A Review on Coordination Properties of Thiol-Containing Chelating Agents Towards Mercury, Cadmium, and Lead Original paper

What was reviewed?

This paper reviewed how thiol-containing chelating agents bind and help remove three high-priority toxic metals—mercury, cadmium, and lead—from the body. The authors connected clinical practice to coordination chemistry by explaining how sulfhydryl (thiol) groups interact with Hg²⁺, Cd²⁺, and Pb²⁺, and why those binding preferences matter for treatment success. The review compared classic and newer chelators, including BAL (dimercaprol), DMSA (succimer), DMPS (unithiol), d-penicillamine, alpha-lipoic acid and its reduced form (DHLA), and emerging candidates such as MiADMSA, while also discussing pharmacokinetics, toxicity, and practical drug selection.

Who was reviewed?

The review synthesized evidence drawn from human poisoning and overexposure cases (including occupational exposure), supported by animal and in-vitro work that clarifies tissue distribution, excretion pathways, and metal–ligand equilibria. It also integrated laboratory chemistry studies (speciation, stability constants, and structural approaches such as spectroscopy and modeling) to explain why certain chelators perform better for specific metals or exposure forms.

What were the most important findings?

The review aligned drug choice with metal form and target tissue, emphasizing that DMSA is generally preferred for lead poisoning and organic (methyl) mercury exposure due to a better safety profile than older agents, while DMPS is positioned as the preferred option for acute inorganic mercuric salt poisoning. The authors highlighted recurring constraints that shape real-world outcomes: most thiol chelators distribute mainly outside cells and have limited ability to cross the blood–brain barrier, which restricts removal of brain mercury and intracellular cadmium stores. They also underscored clinically relevant tradeoffs, including that DMPS use can coincide with losses of essential trace elements such as zinc and copper, which supports monitoring and replacement during therapy. From a microbiome database standpoint, the key “signal” is absence of direct microbiome data: the review flags gut-related variables (like oral absorption and fecal/biliary excretion) as clinically meaningful, but it does not map those variables to specific microbial shifts.

What are the greatest implications of this review?

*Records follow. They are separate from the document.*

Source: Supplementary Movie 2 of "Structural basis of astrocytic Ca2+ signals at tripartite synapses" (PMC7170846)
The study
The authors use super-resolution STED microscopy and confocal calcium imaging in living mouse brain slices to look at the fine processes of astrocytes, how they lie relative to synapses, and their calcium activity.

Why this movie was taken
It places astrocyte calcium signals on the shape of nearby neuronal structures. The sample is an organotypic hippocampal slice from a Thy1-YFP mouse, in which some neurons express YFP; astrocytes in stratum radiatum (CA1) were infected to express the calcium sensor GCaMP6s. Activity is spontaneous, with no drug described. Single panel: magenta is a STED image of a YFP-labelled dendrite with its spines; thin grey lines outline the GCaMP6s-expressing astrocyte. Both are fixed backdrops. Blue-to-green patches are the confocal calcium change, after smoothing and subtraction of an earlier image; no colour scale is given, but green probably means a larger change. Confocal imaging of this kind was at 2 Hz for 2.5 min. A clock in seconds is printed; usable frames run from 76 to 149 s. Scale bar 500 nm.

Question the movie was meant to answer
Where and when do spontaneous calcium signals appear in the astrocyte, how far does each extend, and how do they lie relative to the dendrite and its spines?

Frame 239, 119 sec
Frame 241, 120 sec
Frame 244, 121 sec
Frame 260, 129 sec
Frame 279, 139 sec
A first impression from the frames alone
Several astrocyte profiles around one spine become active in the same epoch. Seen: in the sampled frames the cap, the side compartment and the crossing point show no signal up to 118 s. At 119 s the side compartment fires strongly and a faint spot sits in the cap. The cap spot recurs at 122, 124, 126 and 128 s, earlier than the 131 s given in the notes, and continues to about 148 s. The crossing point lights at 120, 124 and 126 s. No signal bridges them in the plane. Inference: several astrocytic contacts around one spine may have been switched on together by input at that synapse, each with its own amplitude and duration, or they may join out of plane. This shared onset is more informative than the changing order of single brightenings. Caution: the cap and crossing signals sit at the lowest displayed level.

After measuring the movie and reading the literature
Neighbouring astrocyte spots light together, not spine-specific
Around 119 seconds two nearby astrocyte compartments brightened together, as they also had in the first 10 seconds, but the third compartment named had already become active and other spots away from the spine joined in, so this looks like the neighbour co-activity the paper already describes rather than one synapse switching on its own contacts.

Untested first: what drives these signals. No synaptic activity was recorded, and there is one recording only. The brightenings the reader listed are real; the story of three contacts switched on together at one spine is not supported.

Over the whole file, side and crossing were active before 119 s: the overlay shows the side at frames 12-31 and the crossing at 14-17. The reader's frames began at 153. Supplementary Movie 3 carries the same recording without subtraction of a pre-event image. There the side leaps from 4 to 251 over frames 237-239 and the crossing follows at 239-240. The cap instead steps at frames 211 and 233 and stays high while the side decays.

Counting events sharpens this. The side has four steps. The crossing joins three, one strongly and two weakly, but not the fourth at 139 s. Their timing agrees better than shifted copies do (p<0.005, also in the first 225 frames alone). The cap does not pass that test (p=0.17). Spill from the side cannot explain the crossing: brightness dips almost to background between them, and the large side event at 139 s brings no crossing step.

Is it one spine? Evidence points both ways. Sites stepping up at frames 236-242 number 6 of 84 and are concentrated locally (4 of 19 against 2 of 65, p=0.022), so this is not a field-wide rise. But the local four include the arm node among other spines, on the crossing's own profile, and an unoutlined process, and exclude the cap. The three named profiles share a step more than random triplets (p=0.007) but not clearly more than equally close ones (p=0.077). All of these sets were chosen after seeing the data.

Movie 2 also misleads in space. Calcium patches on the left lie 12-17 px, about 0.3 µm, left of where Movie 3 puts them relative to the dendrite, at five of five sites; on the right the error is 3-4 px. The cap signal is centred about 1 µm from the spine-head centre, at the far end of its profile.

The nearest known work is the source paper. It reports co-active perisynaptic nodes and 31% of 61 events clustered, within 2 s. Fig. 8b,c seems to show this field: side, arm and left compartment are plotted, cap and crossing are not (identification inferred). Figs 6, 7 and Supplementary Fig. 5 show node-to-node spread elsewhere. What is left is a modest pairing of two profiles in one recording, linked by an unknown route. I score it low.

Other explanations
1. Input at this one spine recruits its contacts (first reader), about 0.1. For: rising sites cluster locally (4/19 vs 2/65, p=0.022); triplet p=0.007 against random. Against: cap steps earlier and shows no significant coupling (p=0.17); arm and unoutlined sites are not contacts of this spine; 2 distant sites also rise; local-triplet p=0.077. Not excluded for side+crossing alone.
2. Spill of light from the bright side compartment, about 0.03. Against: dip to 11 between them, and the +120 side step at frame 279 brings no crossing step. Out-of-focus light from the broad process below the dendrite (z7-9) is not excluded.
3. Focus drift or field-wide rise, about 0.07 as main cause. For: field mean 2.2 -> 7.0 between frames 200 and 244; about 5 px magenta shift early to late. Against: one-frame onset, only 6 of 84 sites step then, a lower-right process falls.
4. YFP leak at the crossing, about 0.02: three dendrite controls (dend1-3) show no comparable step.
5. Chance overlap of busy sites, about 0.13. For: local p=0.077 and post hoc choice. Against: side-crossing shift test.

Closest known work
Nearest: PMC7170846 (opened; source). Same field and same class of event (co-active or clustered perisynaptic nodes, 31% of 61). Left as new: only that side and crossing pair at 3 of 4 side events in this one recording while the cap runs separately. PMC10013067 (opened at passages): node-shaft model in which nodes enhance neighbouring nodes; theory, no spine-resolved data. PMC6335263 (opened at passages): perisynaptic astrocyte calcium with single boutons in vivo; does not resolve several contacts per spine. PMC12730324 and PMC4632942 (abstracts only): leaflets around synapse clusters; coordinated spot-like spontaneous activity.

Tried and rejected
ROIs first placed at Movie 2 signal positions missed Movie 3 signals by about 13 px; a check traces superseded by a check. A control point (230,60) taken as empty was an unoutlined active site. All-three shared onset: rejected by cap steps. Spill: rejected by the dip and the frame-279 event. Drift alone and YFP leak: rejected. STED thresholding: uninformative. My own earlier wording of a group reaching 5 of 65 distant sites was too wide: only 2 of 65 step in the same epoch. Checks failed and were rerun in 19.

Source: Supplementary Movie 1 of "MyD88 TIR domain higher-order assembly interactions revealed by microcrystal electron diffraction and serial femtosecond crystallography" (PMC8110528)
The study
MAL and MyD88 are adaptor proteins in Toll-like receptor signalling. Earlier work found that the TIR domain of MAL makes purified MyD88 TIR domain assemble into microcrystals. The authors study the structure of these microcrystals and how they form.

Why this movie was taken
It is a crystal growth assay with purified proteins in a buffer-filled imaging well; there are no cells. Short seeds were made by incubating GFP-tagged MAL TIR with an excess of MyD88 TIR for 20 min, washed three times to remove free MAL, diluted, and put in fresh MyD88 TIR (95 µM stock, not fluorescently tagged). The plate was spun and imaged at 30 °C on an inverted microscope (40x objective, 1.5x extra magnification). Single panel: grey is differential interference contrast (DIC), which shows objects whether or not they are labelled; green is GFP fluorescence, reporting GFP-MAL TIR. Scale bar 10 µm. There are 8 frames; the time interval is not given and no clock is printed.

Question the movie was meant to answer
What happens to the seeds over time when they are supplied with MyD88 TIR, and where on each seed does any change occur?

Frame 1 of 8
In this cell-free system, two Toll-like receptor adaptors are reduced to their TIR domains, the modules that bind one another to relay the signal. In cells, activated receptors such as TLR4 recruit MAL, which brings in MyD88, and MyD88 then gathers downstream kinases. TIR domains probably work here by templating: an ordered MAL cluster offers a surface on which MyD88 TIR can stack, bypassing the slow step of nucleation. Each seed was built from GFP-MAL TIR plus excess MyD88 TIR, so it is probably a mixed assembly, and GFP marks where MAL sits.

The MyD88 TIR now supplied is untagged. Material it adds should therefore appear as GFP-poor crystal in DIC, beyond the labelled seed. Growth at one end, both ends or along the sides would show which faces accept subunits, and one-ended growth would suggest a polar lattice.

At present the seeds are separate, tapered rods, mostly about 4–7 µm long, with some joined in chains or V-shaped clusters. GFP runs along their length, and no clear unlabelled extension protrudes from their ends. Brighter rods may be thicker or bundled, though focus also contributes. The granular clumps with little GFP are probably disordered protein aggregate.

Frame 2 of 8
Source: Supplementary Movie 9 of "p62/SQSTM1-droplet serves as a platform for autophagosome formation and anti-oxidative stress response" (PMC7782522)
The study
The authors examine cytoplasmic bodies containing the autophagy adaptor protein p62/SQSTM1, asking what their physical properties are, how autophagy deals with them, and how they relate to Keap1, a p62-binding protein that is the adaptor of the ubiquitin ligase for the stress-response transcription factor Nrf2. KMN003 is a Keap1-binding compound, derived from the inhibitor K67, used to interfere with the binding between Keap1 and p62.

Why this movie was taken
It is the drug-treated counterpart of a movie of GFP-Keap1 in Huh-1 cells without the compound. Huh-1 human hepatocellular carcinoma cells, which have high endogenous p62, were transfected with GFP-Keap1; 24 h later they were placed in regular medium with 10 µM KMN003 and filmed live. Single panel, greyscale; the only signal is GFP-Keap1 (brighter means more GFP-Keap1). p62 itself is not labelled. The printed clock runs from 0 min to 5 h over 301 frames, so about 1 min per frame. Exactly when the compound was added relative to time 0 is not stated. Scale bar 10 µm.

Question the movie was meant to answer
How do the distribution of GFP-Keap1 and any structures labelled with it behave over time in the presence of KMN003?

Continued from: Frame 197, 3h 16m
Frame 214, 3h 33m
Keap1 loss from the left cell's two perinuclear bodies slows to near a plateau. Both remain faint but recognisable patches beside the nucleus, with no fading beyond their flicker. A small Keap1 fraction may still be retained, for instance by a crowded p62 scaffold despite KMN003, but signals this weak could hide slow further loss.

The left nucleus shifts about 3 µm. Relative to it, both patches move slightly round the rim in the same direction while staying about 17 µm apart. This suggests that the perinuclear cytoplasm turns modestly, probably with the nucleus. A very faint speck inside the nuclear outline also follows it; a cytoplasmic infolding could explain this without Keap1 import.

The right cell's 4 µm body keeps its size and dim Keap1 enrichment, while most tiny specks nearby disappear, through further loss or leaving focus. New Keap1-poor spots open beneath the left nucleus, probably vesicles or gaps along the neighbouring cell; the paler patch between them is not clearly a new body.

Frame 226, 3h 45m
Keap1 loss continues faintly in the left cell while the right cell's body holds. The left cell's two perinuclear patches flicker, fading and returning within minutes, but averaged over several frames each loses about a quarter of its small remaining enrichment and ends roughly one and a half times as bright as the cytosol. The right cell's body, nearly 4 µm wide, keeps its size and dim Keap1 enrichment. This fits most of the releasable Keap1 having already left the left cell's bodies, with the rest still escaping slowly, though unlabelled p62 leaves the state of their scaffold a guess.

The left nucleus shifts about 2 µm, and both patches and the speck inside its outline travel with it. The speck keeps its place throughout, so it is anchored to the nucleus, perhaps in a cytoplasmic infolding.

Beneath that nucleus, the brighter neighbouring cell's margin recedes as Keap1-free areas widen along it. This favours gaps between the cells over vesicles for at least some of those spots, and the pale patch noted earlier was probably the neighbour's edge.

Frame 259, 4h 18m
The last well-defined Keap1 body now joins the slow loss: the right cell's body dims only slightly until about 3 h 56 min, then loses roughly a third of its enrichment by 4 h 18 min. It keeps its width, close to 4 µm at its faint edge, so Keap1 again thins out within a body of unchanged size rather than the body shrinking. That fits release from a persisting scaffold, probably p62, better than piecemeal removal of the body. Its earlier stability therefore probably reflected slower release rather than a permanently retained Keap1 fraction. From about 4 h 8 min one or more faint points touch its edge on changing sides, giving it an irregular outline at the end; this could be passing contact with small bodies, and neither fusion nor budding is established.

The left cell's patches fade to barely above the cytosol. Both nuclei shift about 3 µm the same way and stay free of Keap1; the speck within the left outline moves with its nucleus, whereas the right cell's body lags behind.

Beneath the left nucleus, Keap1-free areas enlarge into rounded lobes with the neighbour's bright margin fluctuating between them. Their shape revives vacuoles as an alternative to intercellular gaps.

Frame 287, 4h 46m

Clinicians can use this review as a decision-support bridge between mechanism and bedside chelation choice: match the chelator to the metal species and exposure route, and anticipate limitations in mobilizing intracellular or CNS stores. The chemistry framing helps explain why dithiol agents (like DMSA and DMPS) often outperform single-thiol ligands for these metals, and why combination approaches get proposed when deposits sit in hard-to-reach compartments—yet the authors are clear that clinical experience with combinations remains limited. For microbiome-aware practice, the implication is practical rather than taxonomic: because chelation depends partly on gastrointestinal handling and excretion, gut function may influence exposure and elimination, but this paper cannot populate microbiome signature fields beyond noting that no MMA were reported.